**WHAT IS EXPECTED:** From the listing below, reproduce word for word the part that opens with the line containing "It films the" and closes with the line containing "Continued from: Frame 1114 of 1309"; reproduce nothing else.

**AVAILABLE DATA:**
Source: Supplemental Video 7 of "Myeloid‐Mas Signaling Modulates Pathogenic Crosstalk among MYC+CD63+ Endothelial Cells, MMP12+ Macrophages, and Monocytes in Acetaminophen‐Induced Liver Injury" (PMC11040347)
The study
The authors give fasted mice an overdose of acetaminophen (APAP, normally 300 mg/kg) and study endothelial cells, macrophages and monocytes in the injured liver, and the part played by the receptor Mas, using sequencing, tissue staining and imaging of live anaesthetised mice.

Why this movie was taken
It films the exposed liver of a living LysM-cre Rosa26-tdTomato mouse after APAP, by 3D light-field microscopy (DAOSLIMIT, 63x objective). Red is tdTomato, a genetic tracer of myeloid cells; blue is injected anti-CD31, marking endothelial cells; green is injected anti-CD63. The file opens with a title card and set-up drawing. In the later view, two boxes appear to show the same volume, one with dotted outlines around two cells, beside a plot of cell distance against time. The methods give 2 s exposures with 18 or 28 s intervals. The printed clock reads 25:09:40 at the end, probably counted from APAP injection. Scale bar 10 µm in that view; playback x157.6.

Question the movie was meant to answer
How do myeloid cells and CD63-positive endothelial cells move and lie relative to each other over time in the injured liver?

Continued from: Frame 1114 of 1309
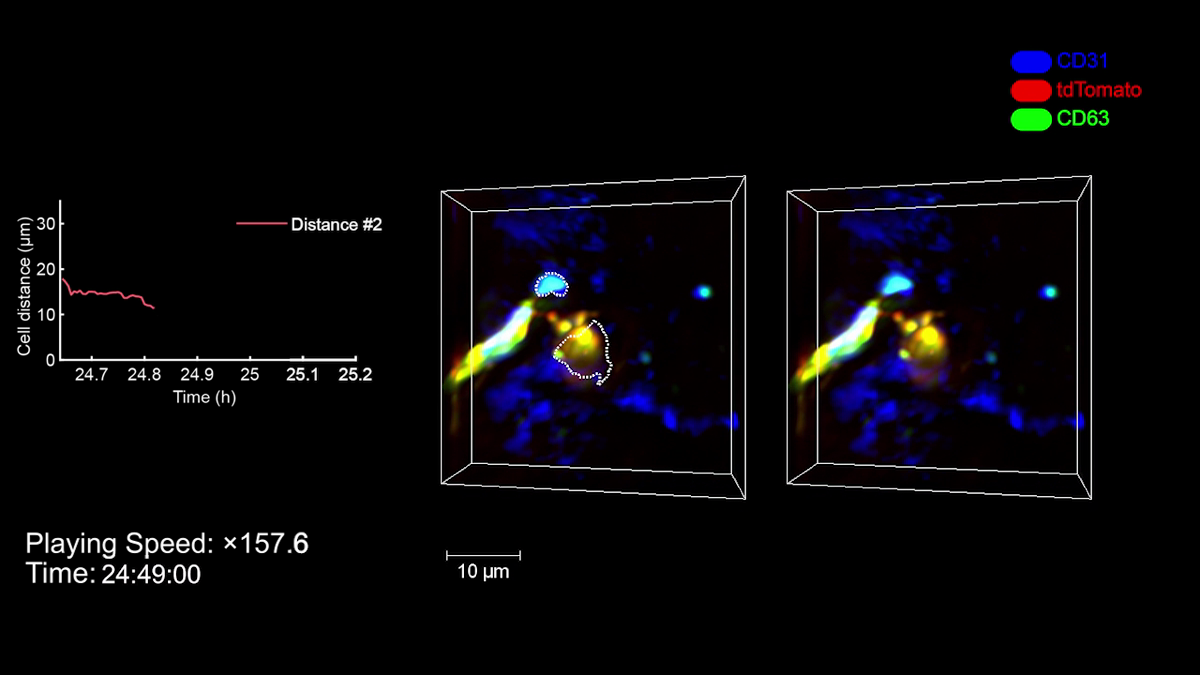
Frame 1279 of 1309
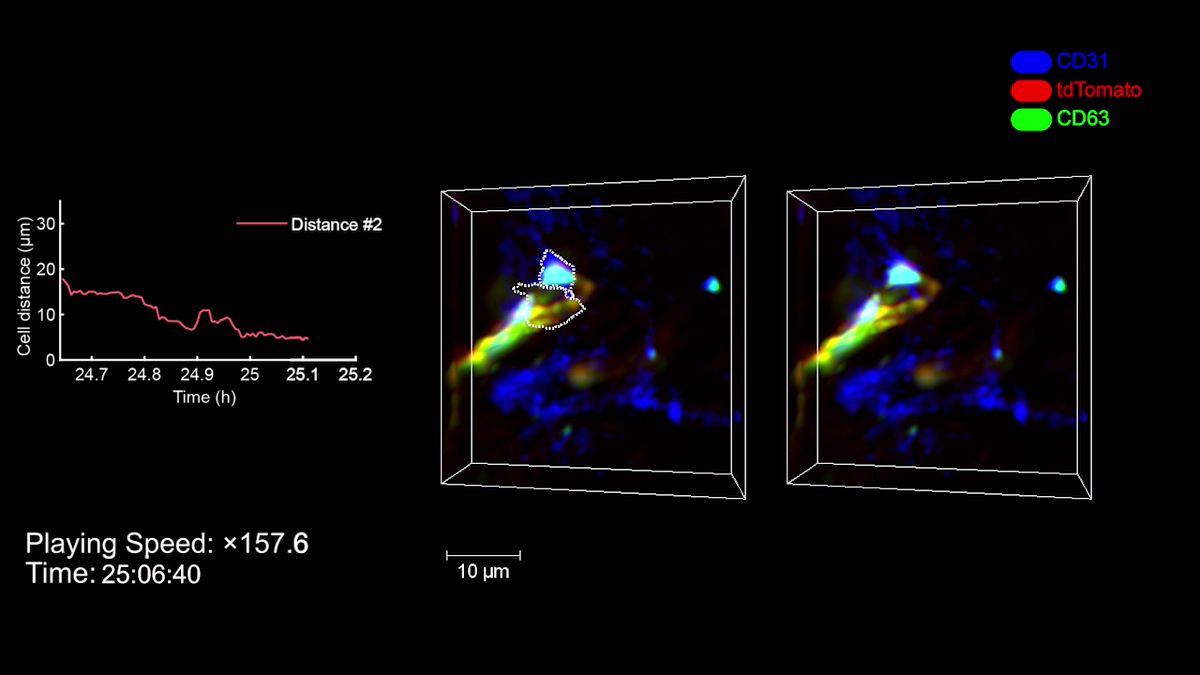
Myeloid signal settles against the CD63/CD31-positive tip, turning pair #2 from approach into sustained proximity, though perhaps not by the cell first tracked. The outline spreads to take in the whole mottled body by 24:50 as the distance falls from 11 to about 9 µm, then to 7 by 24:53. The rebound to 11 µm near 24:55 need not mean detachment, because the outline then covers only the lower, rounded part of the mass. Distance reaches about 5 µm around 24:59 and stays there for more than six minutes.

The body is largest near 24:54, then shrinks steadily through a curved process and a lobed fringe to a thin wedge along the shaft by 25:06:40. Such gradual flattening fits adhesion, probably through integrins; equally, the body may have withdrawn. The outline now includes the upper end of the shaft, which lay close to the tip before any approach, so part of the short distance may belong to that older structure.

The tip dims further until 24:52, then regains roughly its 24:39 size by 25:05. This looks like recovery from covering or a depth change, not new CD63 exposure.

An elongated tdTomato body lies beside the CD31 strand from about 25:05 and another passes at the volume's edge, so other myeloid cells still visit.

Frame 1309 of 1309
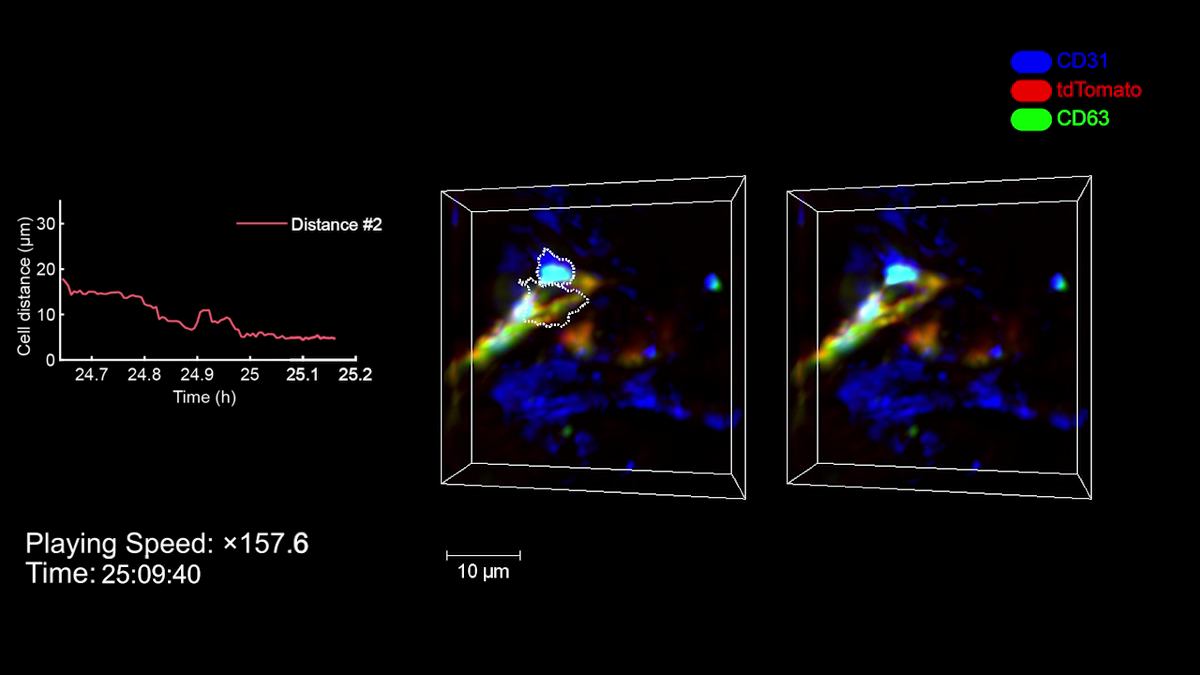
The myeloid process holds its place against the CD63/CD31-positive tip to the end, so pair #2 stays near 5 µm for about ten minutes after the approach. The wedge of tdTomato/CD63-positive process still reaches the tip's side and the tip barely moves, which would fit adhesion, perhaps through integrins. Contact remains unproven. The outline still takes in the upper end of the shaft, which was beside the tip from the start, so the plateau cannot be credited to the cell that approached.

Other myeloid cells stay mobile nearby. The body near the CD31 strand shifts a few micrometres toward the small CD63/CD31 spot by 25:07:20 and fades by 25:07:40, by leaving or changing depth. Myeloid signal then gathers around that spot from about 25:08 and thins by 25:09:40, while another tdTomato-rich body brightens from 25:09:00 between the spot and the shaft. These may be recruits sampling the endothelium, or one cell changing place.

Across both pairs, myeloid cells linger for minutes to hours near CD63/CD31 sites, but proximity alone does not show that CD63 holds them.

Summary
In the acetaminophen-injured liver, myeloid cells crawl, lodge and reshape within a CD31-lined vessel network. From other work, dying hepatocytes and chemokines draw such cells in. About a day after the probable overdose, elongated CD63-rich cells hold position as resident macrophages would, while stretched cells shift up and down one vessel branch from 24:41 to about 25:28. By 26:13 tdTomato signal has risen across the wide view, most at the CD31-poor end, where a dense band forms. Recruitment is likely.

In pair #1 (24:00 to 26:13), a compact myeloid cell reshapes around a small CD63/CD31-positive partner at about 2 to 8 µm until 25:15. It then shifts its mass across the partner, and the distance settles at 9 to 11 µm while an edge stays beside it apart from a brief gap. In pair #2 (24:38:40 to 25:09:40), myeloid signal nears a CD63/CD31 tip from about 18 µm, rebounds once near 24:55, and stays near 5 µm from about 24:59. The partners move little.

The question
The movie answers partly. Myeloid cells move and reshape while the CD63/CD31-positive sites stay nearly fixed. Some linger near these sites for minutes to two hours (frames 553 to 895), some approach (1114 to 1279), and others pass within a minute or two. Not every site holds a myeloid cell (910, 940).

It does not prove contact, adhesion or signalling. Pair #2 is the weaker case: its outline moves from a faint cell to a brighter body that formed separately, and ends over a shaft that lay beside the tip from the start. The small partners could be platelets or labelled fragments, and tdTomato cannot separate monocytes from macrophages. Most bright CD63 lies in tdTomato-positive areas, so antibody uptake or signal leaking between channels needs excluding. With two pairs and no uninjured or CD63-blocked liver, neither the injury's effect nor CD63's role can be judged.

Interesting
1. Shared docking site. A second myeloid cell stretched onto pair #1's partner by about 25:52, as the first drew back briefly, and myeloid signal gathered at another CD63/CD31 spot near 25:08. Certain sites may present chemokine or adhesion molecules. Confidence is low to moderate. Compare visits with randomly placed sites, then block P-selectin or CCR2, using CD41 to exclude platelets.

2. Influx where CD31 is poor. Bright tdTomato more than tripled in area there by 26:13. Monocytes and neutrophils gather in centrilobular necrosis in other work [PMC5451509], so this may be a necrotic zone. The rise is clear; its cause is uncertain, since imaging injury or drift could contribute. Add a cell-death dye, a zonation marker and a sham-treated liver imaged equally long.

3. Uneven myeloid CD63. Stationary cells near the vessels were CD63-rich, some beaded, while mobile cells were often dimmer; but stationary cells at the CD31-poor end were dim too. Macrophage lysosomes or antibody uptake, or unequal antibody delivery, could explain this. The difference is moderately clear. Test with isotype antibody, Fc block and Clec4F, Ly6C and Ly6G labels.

**PROBLEM SOLUTION:**
It films the exposed liver of a living LysM-cre Rosa26-tdTomato mouse after APAP, by 3D light-field microscopy (DAOSLIMIT, 63x objective). Red is tdTomato, a genetic tracer of myeloid cells; blue is injected anti-CD31, marking endothelial cells; green is injected anti-CD63. The file opens with a title card and set-up drawing. In the later view, two boxes appear to show the same volume, one with dotted outlines around two cells, beside a plot of cell distance against time. The methods give 2 s exposures with 18 or 28 s intervals. The printed clock reads 25:09:40 at the end, probably counted from APAP injection. Scale bar 10 µm in that view; playback x157.6.

Question the movie was meant to answer
How do myeloid cells and CD63-positive endothelial cells move and lie relative to each other over time in the injured liver?

Continued from: Frame 1114 of 1309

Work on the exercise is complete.